Unless the West learns from past mistakes, Iran will get an easy path to the bomb
By Rep. Ed Royce, California Republican, chairman of the House Foreign Affairs Committee – – Monday, June 29, 2015
We’ve seen this before. President Obama’s Iran nuclear deal looks increasingly like the disastrous deal the United States struck with the regime in North Korea. In 1994, the U.S. government signed a nuclear deal with North Korea that, according to then-President Clinton, would “make the United States, the Korean Peninsula and the world safer.” The agreement, we were told, did “not rely on trust,” but instead would involve a verification program that would stop the North Koreans from ever acquiring a nuclear bomb. Sound familiar?

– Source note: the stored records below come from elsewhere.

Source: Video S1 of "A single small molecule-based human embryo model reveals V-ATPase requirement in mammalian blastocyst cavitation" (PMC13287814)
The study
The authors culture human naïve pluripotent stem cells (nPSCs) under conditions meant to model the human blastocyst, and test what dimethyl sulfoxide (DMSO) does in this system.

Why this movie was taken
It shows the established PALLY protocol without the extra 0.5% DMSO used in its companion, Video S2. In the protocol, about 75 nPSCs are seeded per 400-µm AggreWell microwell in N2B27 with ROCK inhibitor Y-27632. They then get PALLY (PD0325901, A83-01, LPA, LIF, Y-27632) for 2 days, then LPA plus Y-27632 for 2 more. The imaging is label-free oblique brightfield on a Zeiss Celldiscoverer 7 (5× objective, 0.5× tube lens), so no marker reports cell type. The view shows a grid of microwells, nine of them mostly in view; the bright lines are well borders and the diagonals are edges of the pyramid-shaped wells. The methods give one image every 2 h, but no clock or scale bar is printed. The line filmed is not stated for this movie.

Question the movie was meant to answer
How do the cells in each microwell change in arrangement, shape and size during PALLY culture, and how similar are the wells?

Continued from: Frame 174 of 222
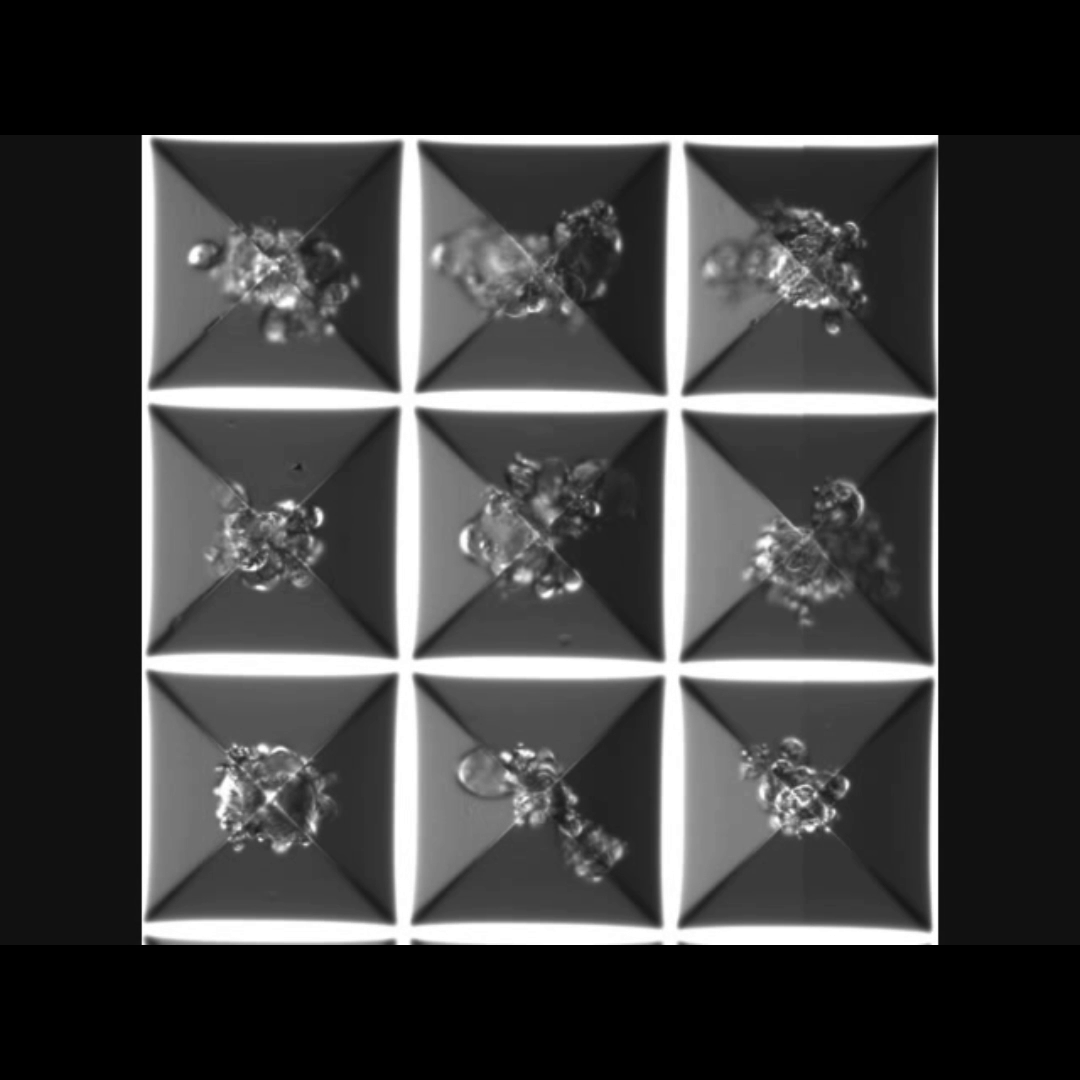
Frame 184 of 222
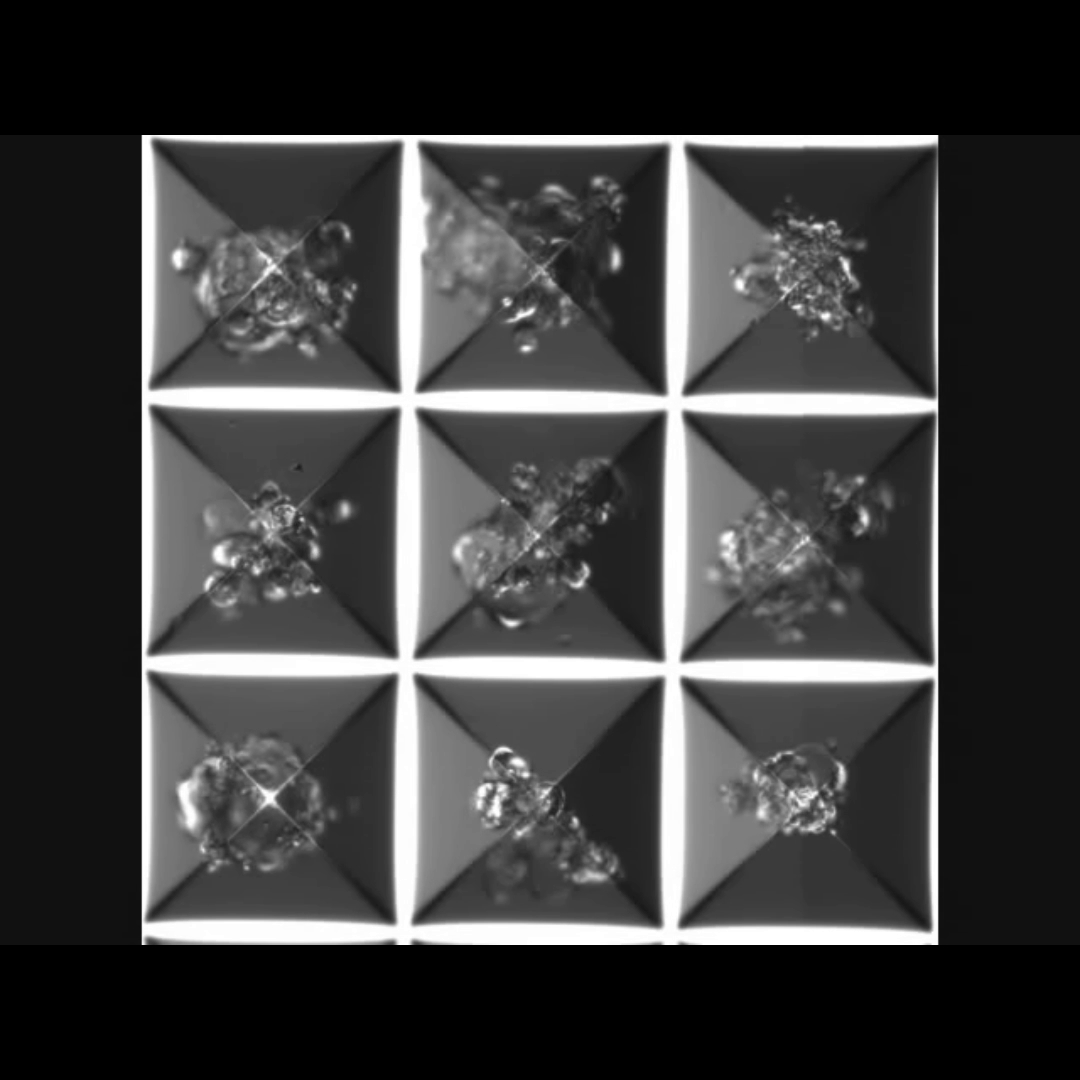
Fluid is probably inflating some aggregates while other compartments empty, all within two imaging steps, roughly 4 h. The lower-left aggregate broadens in both steps, from about 175 µm to somewhere above 200 µm across, and the pit shows ever more clearly through it. Growth that fast with clearing is hard to get from division alone, so ion pumping with water following is the best explanation, although the blurred outline makes the exact gain uncertain. This strengthens the case for one large cavity there. Its margin is too defocused to show whether the wall is smooth and trophectoderm-like. The upper-left aggregate also broadens, and the central and lower-right ones show new smooth, translucent bulges.

The lower-middle sphere disappears in the first step and has not returned at its former size; a small, clear lobe later appears on its core. Junctions probably opened and let fluid out, but a blurred, out-of-focus group of rounded bodies comes into view beside the core in the second step, so part of the tissue may instead have rotated or come loose. The upper-right aggregate similarly broadens, with curved rims, then shrinks to a granular mass. Pumping may therefore be more widespread than stable sealing, keeping the wells out of step.

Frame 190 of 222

Unfortunately, that North Korean deal had holes you could fire a ballistic missile through. The deal did not dismantle North Korea’s nuclear program. It committed the United States to rewarding Pyongyang with large quantities of fuel oil without requiring the regime to actually implement the terms. Worst of all, the deal relied on inspection provisions that were naive and ultimately worthless. The predictable result: On Oct. 4, 2002, North Korea revealed it had been lying all along, and that it had continued to secretly develop nuclear weapons. Four years later, North Korea’s dictator Kim Jong-il ordered an underground nuclear test. Today, North Korea is a global menace, supports and sponsors terrorism, and is the most unstable nuclear power on earth.
History is about to repeat itself. With the arrival of the June 30 negotiating deadline, the Obama administration looks willing to concede to Iran the same loopholes that we gave North Korea. Supreme Leader Ayatollah Ali Khamenei has declared that his country would never agree to anywhere, anytime inspections — especially Iranian military sites. Without a full picture of Iran’s nuclear program, and without full ability to inspect these sites, we’ll be verifying in the dark, just as we were with North Korea.
Ayatollah Khamenei is also demanding sanctions be lifted before Iran dismantles its nuclear infrastructure. In short, the supreme leader will never let international inspectors into the places he builds his secret weapons; and yet he wants billions in sanctions relief that he could funnel into the terrorist groups he funds, including Hezbollah and Hamas. Just like North Korea, Iran wants its rewards up-front.
Like North Korea, Iran is about to be given the best prize of all: the stamp of international legitimacy for its nuclear program. It’s here that the parallels are most striking. North Korea agreed to give up its bomb-making plutonium facility in return for U.S. commitments to build reactors that could not be used for nuclear weapons. The White House is looking to make a similar deal with Iran. Tehran is pledging to give up its bomb-making plutonium facility at Arak in return for international aid to replace it with a new facility that cannot be used for nuclear weapons. After promising to dismantle its facility, North Korea went only part of the way before ultimately rebuilding it. Iran can copy the North Korean playbook.
We should measure the Iran nuclear deal against the Obama administration’s own assessments and pledges. I recall Mr. Obama’s 2012 statement: “My policy is not containment; my policy is to prevent [Iran] from getting a nuclear weapon.” I agree with the president’s former lead negotiator Wendy Sherman, who told the House Foreign Affairs Committee last year: “We have a basic metric for a good agreement, one that cuts off all of Iran’s potential paths to a nuclear weapon.” I agree, too, with Secretary of State John Kerry, who told our committee in February that if Iran “want[s] to have an agreement,” it will have to answer 12 sets of questions from the International Atomic Energy Agency about Tehran’s secret nuclear activity. My hope is that the Obama administration measures this deal against its own promises. From what we’re hearing and seeing, these lines in the sand have already washed away.
The truly stunning thing about this nuclear deal is that even if Iran fulfills all of its commitments; in a few short years the mullahs will be free from restraints, have international blessing for Iran’s nuclear program, and will have billions of dollars that they can use to further destabilize the region.
It’s not too late to stop Iran from getting nuclear weapons; but to do so we need to learn from our mistakes. If we don’t, Ayatollah Khamenei — like Kim Jong-il before him — will have an easy path to the bomb.